Conservative lawmakers and commentators have branded Gensler as an interventionist regulator who saddles markets with left-leaning social policies that have nothing to do with making money.

The SEC last year proposed requiring public companies to disclose climate-related financial impacts, including physical risks from weather events and carbon emissions from them, their utilities and their suppliers. The agency cited widespread demand and an emerging consensus among international regulators.

Industry has strongly opposed aspects of the rule, including farmers who fear they may have to report emissions to customers who fall under the rule.

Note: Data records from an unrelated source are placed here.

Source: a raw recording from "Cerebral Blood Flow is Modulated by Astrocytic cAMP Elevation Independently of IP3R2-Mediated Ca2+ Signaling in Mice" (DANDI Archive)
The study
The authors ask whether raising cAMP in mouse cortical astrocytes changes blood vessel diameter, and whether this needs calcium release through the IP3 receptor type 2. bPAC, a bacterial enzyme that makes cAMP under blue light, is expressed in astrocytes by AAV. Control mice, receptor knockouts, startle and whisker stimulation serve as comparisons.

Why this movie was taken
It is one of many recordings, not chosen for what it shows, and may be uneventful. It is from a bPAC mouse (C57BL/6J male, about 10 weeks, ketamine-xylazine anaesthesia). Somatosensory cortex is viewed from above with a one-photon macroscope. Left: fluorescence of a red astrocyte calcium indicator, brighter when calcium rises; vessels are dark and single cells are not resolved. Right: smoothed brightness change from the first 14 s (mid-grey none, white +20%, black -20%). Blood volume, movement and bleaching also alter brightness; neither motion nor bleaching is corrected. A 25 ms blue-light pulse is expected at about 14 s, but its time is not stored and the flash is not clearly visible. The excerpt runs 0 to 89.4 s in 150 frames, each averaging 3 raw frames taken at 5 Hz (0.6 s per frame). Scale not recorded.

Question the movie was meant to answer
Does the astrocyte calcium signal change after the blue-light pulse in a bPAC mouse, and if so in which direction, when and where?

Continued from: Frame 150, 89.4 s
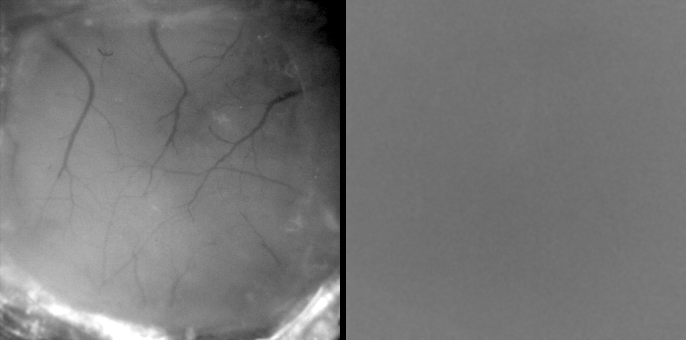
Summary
Cortical astrocytes tile the cortex and wrap its vessels. They raise cytosolic calcium by release from stores or entry, and pumps then clear it. bPAC should make cAMP in them after blue light; cAMP itself was not measured. The pooled astrocyte calcium signal stayed flat until 15.6 s. From 16.2 s it rose in one broad patch over the fine distal pial branches, reaching about 13% above baseline at 18.6 s and about 19% from 20.4 to 21.6 s, close to the map's ceiling. The surrounding cortex rose less and about 1 s later, and parts of it kept gaining until about 23 s. Every region spent about 8-9 s above half of its own peak, suggesting parallel activation with a graded delay rather than a slow cell-to-cell wave. The patch fell to about 8% by 27.0 s, crossed its starting level at about 34.5 s and stopped standing out by about 37 s. A shallow dip followed, about 2.5-3% below baseline from about 46 s to 89.4 s, with no second rise. The pial trunks showed no clear width change.

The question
Mostly answered for this mouse. The astrocyte calcium signal increased, beginning about 2 s after the expected pulse, strongest over the distal pial branches and weaker across much of the window. The flat map at 0.0 s, the bright patch at 18.6 s, the broad fading elevation at 27.0 s and its absence at 38.4 s show this. Direction and location are clear, but latency depends on an unstored pulse time. Seconds of growth exclude a leaked flash as the main cause. In comparison recordings, two control mice showed no rise at any place, only a slow dimming, while four other bPAC recordings, one of them from this same mouse, all rose from about 15.6-17.4 s, by 13% to more than 58%. That makes bPAC the likely cause and an effect of light on indicator or tissue alone unlikely. It does not show how cAMP reached calcium, whether released ATP or noradrenaline took part, or whether the type 2 IP3 receptor is needed. The late dip is not established as lower calcium.

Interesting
First, the patch centre reached half its peak at 17.9 s and cortex well outside it at about 19 s; the fall was delayed by about the same amount. Weaker stimulation may delay astrocytes, or a released messenger may spread; in cultured astrocytes a light-driven Gs-coupled receptor raised calcium mostly through released ATP (PMC4169180). The staggered timing is fairly certain, the mechanism is not. Varying light dose and spot size, with two-photon imaging and purinergic or adrenergic block, would test it.

Second, a separate band near the far window edge rose by 18.0-19.2 s and peaked near 8%, while the cortex between reached about 7%. Patchy bPAC, indicator expression or illumination is likely, and regional astrocyte differences are possible. The band is real but its contrast is small. Mapping light and both proteins by histology would test this.

Third, the dip outlasted the transient and was deepest where the signal had risen most. Control mice also dimmed by a median 2-3% by the end, but slowly and without a plateau, whereas here most of the fall followed the transient within 10 s and then levelled off. Depleted stores, lower resting calcium or more capillary blood could explain the quick part, with some bleaching beneath it. The dip is certain, its cause is open. Haemoglobin-corrected imaging, a store-calcium sensor and a second pulse would separate these.

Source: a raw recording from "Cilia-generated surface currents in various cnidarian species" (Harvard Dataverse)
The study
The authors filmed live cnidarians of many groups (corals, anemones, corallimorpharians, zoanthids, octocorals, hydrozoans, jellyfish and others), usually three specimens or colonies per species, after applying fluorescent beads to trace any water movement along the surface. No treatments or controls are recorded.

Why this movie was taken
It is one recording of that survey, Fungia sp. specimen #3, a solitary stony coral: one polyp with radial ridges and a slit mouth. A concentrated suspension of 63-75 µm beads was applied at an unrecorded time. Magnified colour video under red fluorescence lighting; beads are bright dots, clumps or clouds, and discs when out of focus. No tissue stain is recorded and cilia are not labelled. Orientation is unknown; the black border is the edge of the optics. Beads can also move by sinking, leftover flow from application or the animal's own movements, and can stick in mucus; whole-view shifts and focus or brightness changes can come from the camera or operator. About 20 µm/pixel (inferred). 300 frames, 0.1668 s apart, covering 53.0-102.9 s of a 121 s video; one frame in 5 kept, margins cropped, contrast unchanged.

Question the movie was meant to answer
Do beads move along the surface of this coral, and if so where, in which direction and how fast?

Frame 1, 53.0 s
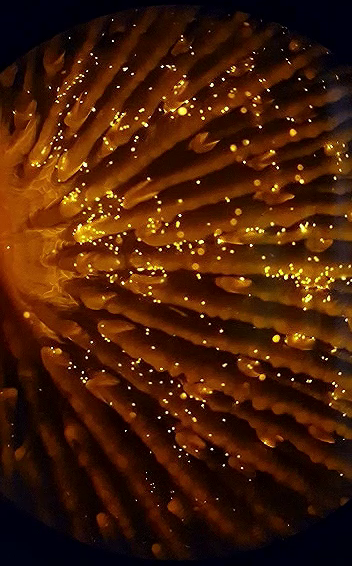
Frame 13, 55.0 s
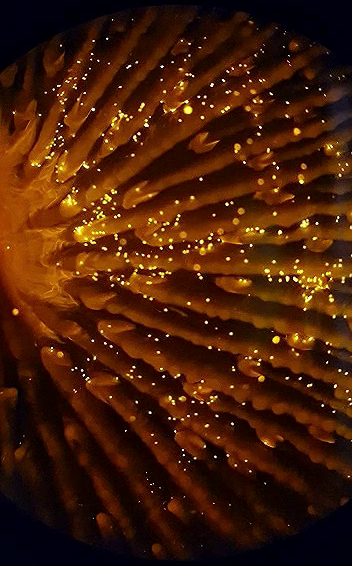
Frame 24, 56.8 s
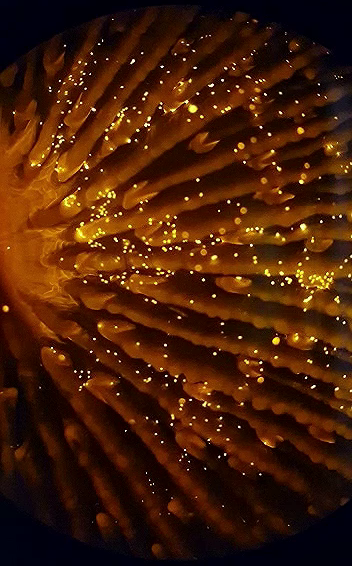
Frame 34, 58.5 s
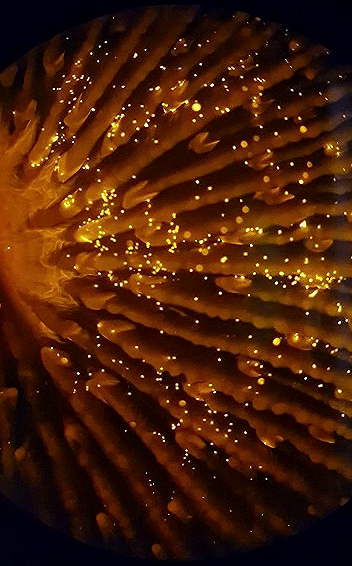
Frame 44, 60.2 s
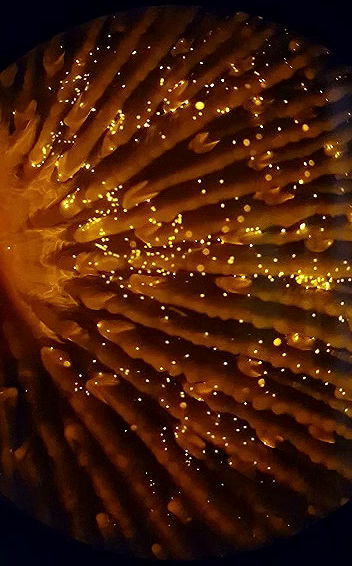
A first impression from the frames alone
Septal relief pairs outward valley streams with mouthward return over crests and tentacles, making fixed-sense loops. Tracked beads move outward over valleys but often mouthward beside tentacles and over crests. More than 200 tracks close loops, mostly 0.1-0.5 mm across in 3.5-9.5 s, with the same sense at a given site. A single bath current would not set opposed streams a fraction of a millimetre apart. Ciliary vortices are known in other corals, but a possible fixed map tied to septa and tentacles across a single large polyp deserves testing. It would make the skeleton and soft lobes part of the stirring device; whether the benefit is gas exchange, particle sampling or neither is a guess.

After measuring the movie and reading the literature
Mushroom coral surface holds fixed micro-eddies
In one filmed mushroom coral, beads circle in eddies a few hundred micrometres wide, and at all 11 spots visited by three or more beads every loop turned the same way, for tens of seconds at several spots, although most beads travel outward.

The motor is untested: there is no ciliary arrest, cilia image or side view. The anatomical rule also failed part of its test. What remains is a map of small, fixed eddies.

Fungia is one large polyp with radial ridges, grooves and scattered small tentacles. In specimen #3 most beads travel outward: 934 of 1,377 moving tracks end farther from the mouth and 147 nearer. The view does not move.

Some beads circle instead. At all 11 sites visited by three or more beads, every loop turns the same way (chance: median 3, maximum 7), and six of these sites span at least 25 s. Maps from beads seen only in the first half predict the motion of different beads in the second: 0.74 for radial velocity and 0.43 for turning, both lost when one map is shifted. At the clearest site an outward jet near 160 µm/s is flanked on both sides by mouthward flow near 110 µm/s in four of four quarters; a second site shows this in three of four. Such counter-rotating pairs are not shown to be general: 8 of 11 sites have an opposite neighbour within 600 µm, which is marginal (p=0.047), and 4 of 11 within 400 µm, which is not significant. Loop number proves nothing, because randomised tracks close nearly as often.

Flow is faster outward over grooves, but ridges are still outward on average. Mouthward motion is commoner on bright tissue beside tentacles than on bright tissue away from them, also at matched distance from the mouth (excess 0.15, CI 0.12-0.19; 26 of 35 tentacles). Yet the mouthward leg lies on brighter tissue at only 6 of 11 sites, and in specimen #1 mouthward patches are not brighter. Fixed turning recurs in specimen #1 and weakly in the crowded specimen #2, on few sites; neither shows pairs.

Cilia are the likely motor: water had settled, speeds are too low for wake eddies (estimate), and in Porites similar vortices vanish on ciliary arrest. Mouthward-beating patches and simple return water cannot be told apart from above, and a tilted loop would look the same.

The source paper (PMC13111671) already reports transport both ways at once and zones where particles turn. Black corals show counter-rotating ciliary vortices shaped by topography. The addition is the fixed spin and size of eddies within one polyp. Arrest and a side view are the next tests; benefit is a guess.

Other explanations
1. Bath or pipetting current with wakes behind tentacles (about 5%): one current could carry beads outward, but at about 0.1-0.3 mm/s and 0.5 mm the Reynolds number is about 0.05-0.15 (my estimate), too low for attached wake eddies; water had settled. No arrest control excludes it directly. Ambient drift added to the local map is likely in specimen #2.
2. Return flow by continuity (about 35%, a form of the best explanation): cilia beat outward everywhere and grooves and tentacles force recirculation. The top view cannot separate it from mouthward-beating patches, and the 6 of 11 site result removes much of the case against it.
3. Mislinked tracks (under 3% for the main sites): they can inflate loop numbers, not produce 11 of 11 pure sites or matching maps from different beads.
4. Projection (possible for shape, not for sense): a tilted or vertical loop seen from above still has a fixed apparent sense, so 'in-plane eddy' is unproven. Sinking or mucus strings alone (under 5%) do not give repeated same-sense circuits.
5. Tentacle waving (under 2%): the background is static.

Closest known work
Nearest is PMC13111671 (opened): same animals and probably the same recordings; both directions and turning zones are stated. Left as new: that the loops keep one sense at a site, their size, and the excess of mouthward motion beside tentacles in one specimen.
PMC7200650 (opened in passages): Porites lutea, vortices 200-500 µm, absent when cilia are arrested. Same scale and shows the cause; seen near the tissue under imposed flow, not mapped in plan on septa and tentacles.
PMC13319206 (opened in passages): black corals; 'ciliary flows interact with local coral topography to form ciliary vortices', including counter-rotating ones between polyps. Same idea; different order, no skeletal septa, between polyps instead of within one disc.
Shapiro et al. 2014 PNAS (PMC4169935): not available here, known only through citing papers.
Bouderlique et al. (ref. 10 of the source) and Lewis & Price 1976: cited by the source, not found or opened; they could hold more.

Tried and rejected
Loop count as evidence: rejected (randomised tracks 117-145 against 158). Mouthward leg on brighter tissue: significant by loop (115/158), gone by site (6 of 11). Valley-out/crest-back as a rule: rejected in #1. Counter-rotating pairs as a general feature: marginal in #3 (p=0.047 at 600 µm, 0.19 at 400 µm; nearest site opposite in 8 of 11, p=0.046) and 0 of 3 sites elsewhere. Loops clustering on tentacles: slight. Vertical looping from bead size: no difference. A check was a failed script. The source text was opened before the measurements were finished, but the main tests were those named in the finding.
Could processing make the result? Averaging cannot: the loops are single-bead tracks. Keeping one frame in 5 can mislink beads in crowds. Projection can hide the true plane of a loop. The excerpt is 50 s of 121 s, so permanence beyond that is unknown.

Republican lawmakers have also repeatedly challenged the securities regulator’s statutory authority to mandate climate disclosures.

“With this climate change, why is the SEC interfering in emissions?” asked Republican Jerry Carl of Alabama. “I’m not a fan of that.”

Gensler said investors by and large are now demanding climate disclosures and many companies are providing disclosures.

“Our job is to ensure that these disclosures … that investors receive are not misleading,” he said.

Carl cited Gensler’s earlier comments that the definition of so-called Scope III emissions outlined in the 2022 proposal, which would govern the carbon generated in companies’ supply chains, was “not well developed,” prompting speculation that the commission was diluting or could completely eliminate this part of the proposal, as called for by some in sectors such as retail and aerospace.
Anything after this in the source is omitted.